The Persistence of Tribalism

I think I need to go back and reread Benjamin Barber’s Jihad vs. McWorld.

The cover of that paperback illustrated the conflict Barber was addressing: a woman in a full burka drinking a diet Pepsi. That one picture showed the conflict between globalization and tribalism.

Barber was exploring the conflict between consumer capitalism in a constantly shrinking, interconnected modern world and deeply-rooted “tribes”–cultures resistant to and threatened by modernization.

In the wake of the recent terrorist attacks in Istanbul and Brussels, it’s easy enough to point our fingers at the jihadists who believe they are defending their tribal cultures against encroaching global norms.
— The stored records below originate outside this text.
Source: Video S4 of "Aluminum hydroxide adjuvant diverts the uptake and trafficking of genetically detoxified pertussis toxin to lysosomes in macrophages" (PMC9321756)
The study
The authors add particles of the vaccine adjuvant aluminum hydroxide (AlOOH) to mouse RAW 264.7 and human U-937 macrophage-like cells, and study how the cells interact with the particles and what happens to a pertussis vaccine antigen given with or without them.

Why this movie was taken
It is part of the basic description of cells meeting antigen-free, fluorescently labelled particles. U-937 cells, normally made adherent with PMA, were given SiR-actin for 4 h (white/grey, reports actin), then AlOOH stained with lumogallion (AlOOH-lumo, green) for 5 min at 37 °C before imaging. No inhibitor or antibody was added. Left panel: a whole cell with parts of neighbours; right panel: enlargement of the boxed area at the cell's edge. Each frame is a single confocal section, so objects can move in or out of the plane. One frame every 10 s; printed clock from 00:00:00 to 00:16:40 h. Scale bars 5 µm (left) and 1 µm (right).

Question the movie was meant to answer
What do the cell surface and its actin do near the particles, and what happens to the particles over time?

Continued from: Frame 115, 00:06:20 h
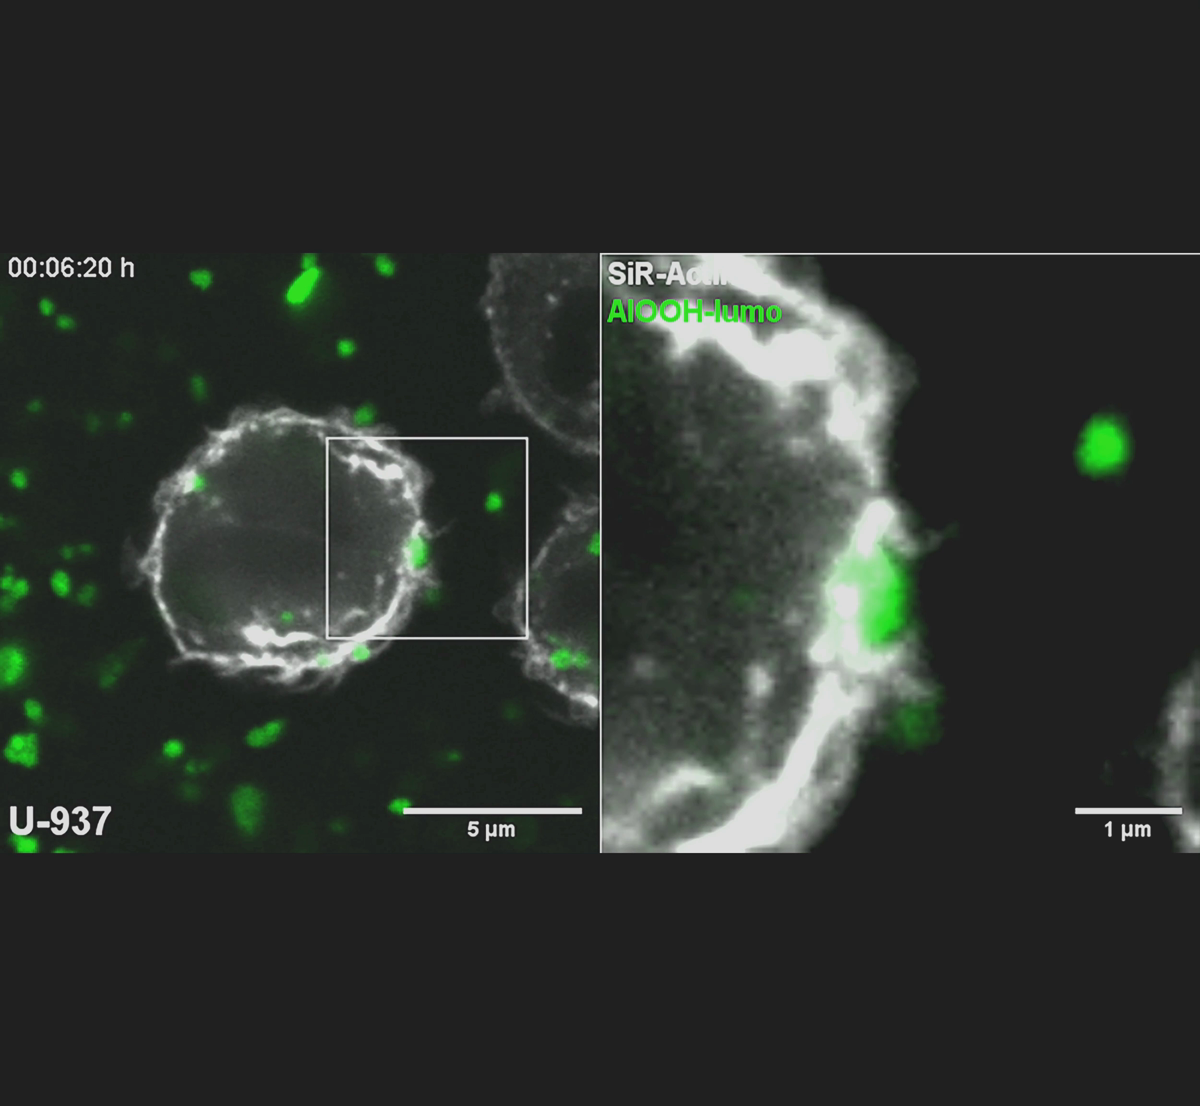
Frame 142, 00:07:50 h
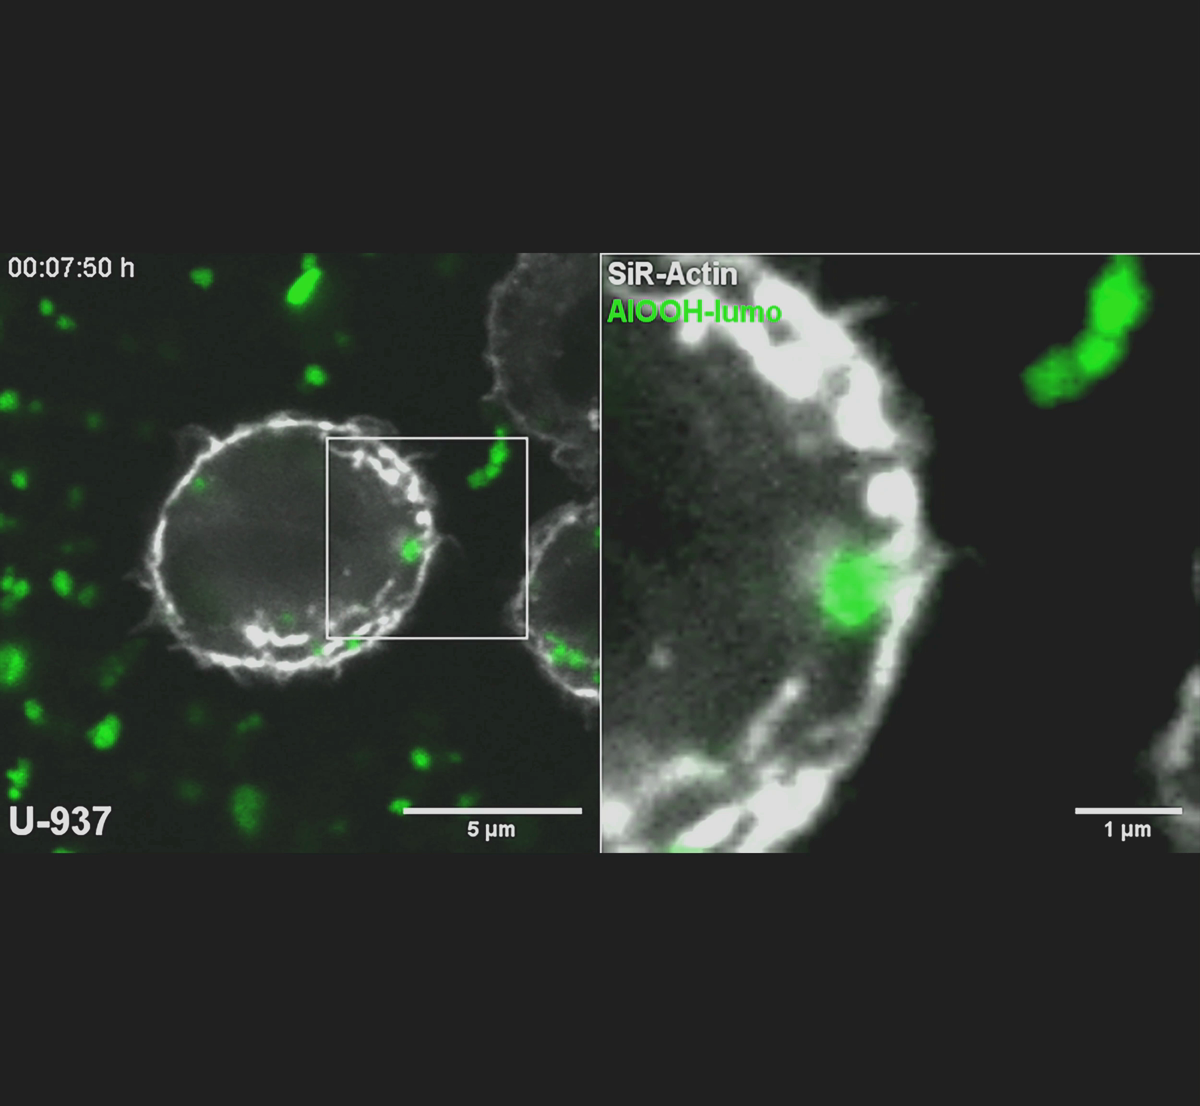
The cell has now enclosed the particle in this plane, turning the open cup into what is probably a phagosome. By 06:40 the actin-rich shoulder has grown into an arm reaching about 0.4 µm beyond the particle's bare face. At 06:50 a faint actin-edged arch joins this arm to the opposite lip of the cup, about 0.5 µm outside the particle and over an actin-poor gap, while the bright actin at the cup base fades. Over the next 30 to 40 s the arch draws closer and gains SiR-actin until it forms a continuous cortex outside the particle. Two arms bridged over a bare face fit the closing lips of a phagocytic cup. A bleb or a ruffle entering the section could also give a smooth, actin-poor arch, so the mechanism is not settled.

The particle's centre moves inward only about 0.3 µm, so new surface growing over it contributes much of the enclosure. The diffuse actin left around it fits the disassembly seen as other phagosomes form. A dense actin spot stays at one edge, and a spike rises near the closure site. Membrane sealing remains unproven without a membrane marker or other planes.

The smaller particle suspected of being captured beside the cup left the surface by 06:30, so it was not firmly held. The second particle, pulled in farther along the edge, did stay. By about 07:10 it too has a continuous actin layer outside it and lies between two actin sheets.

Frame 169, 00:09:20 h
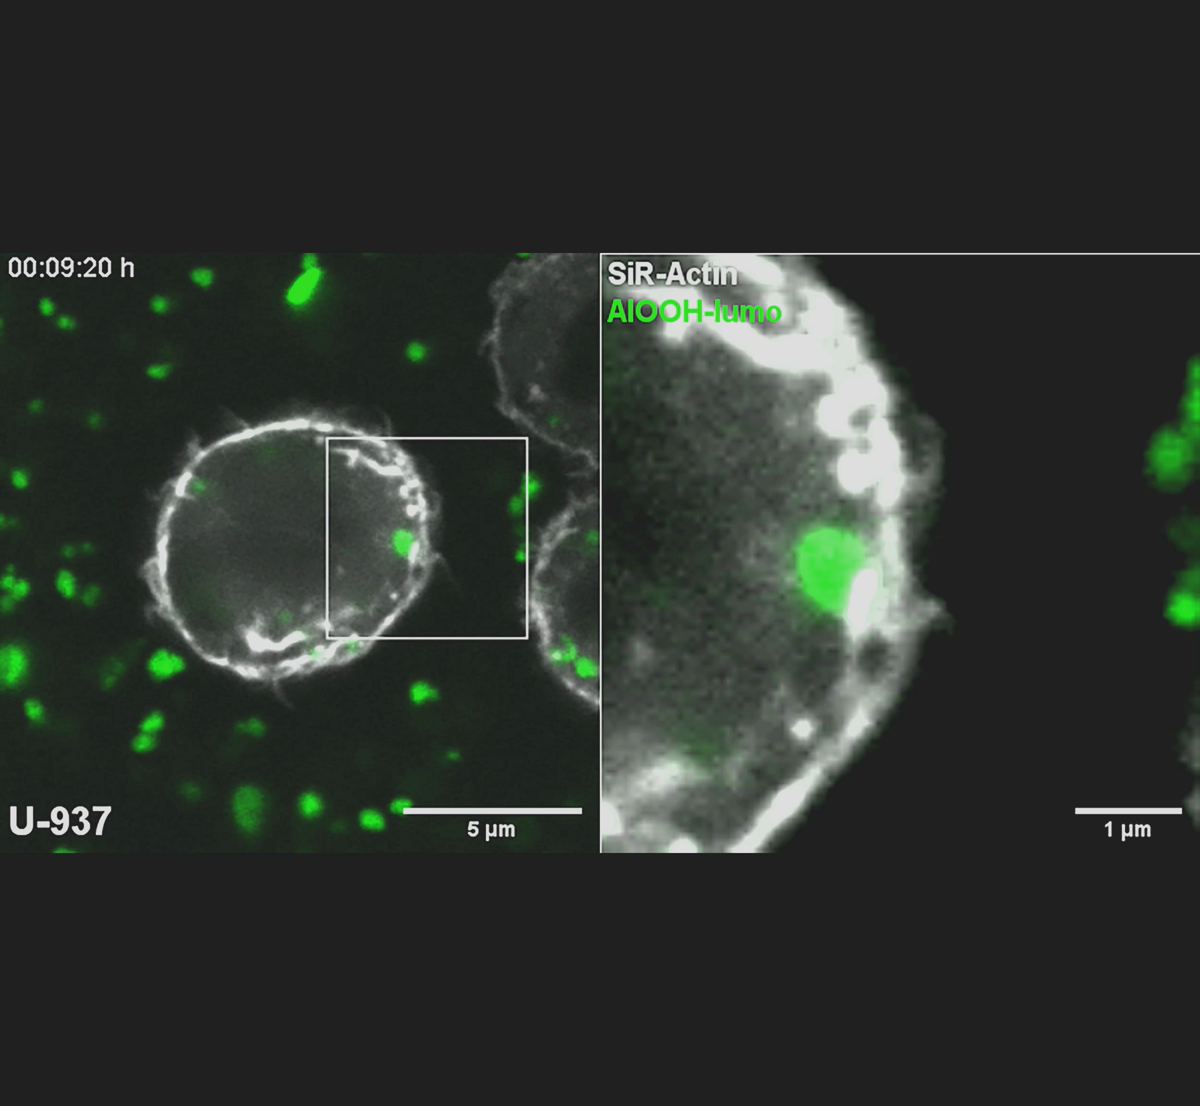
The cell keeps the particle just beneath its cortex, which supports internalisation, while the surface outside continues to remodel. Continuous SiR-actin now separates the particle from the medium throughout, and the actin haze on its inner side thins, as expected once a phagosome sheds its coat. The particle shifts only about 0.3 µm inward, roughly as the cortex does, and a dense actin patch remains against its outer flank. It may therefore still be held at the cortex, or joined to the surface outside this plane.

By 08:30 a faint bulge reaches roughly 0.8 µm outward beside the particle, over an intact cortex, with thin spikes at its margins. It fills with actin by 08:50, gains a rim and is largely drawn back by 09:20, leaving a small dark gap beneath the new edge. A second, farther along, follows the same course and is still partly raised. This order suits pressure-driven blebs that rebuild a cortex and retract, as in other cells (PMC4632591), though the spiked margins would also suit ruffles cut by the section. Both bulges rise over intact cortex and contain no particle, unlike the arch that spanned the particle's bare face. They therefore do not settle how that closure worked, and need not be a response to AlOOH.

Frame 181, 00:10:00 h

These extremists pose a real challenge to civilization, and the best way to meet and defeat that challenge is by no means clear–not just because of the danger and mayhem they pose, but because there are troubling signs that many of our more “civilized” citizens are responding in kind.

Whatever else accounts for the electoral successes of Donald Trump, a major element has been his blatant appeal to white American tribalism–his willingness to “go there,” to draw stark lines between (a culturally and racially-defined) “us” and “them.” Proposals from Trump and Cruz to “patrol” Muslim communities, to build a wall between the United States and Mexico, the scornful rejection of civility and inclusiveness as “political correctness” all serve to remind us that Middle East jihadis aren’t the only groups responding viscerally to what they see as assaults on their worldviews.

Communication and transportation technologies, scientific and medical discoveries, the growth, productivity and interrelationship of the global economy–all of these advances hold enormous promise, if we can enlarge our concept of our tribes to include the other humans with whom we share the planet.

But right now, the signs are anything but auspicious.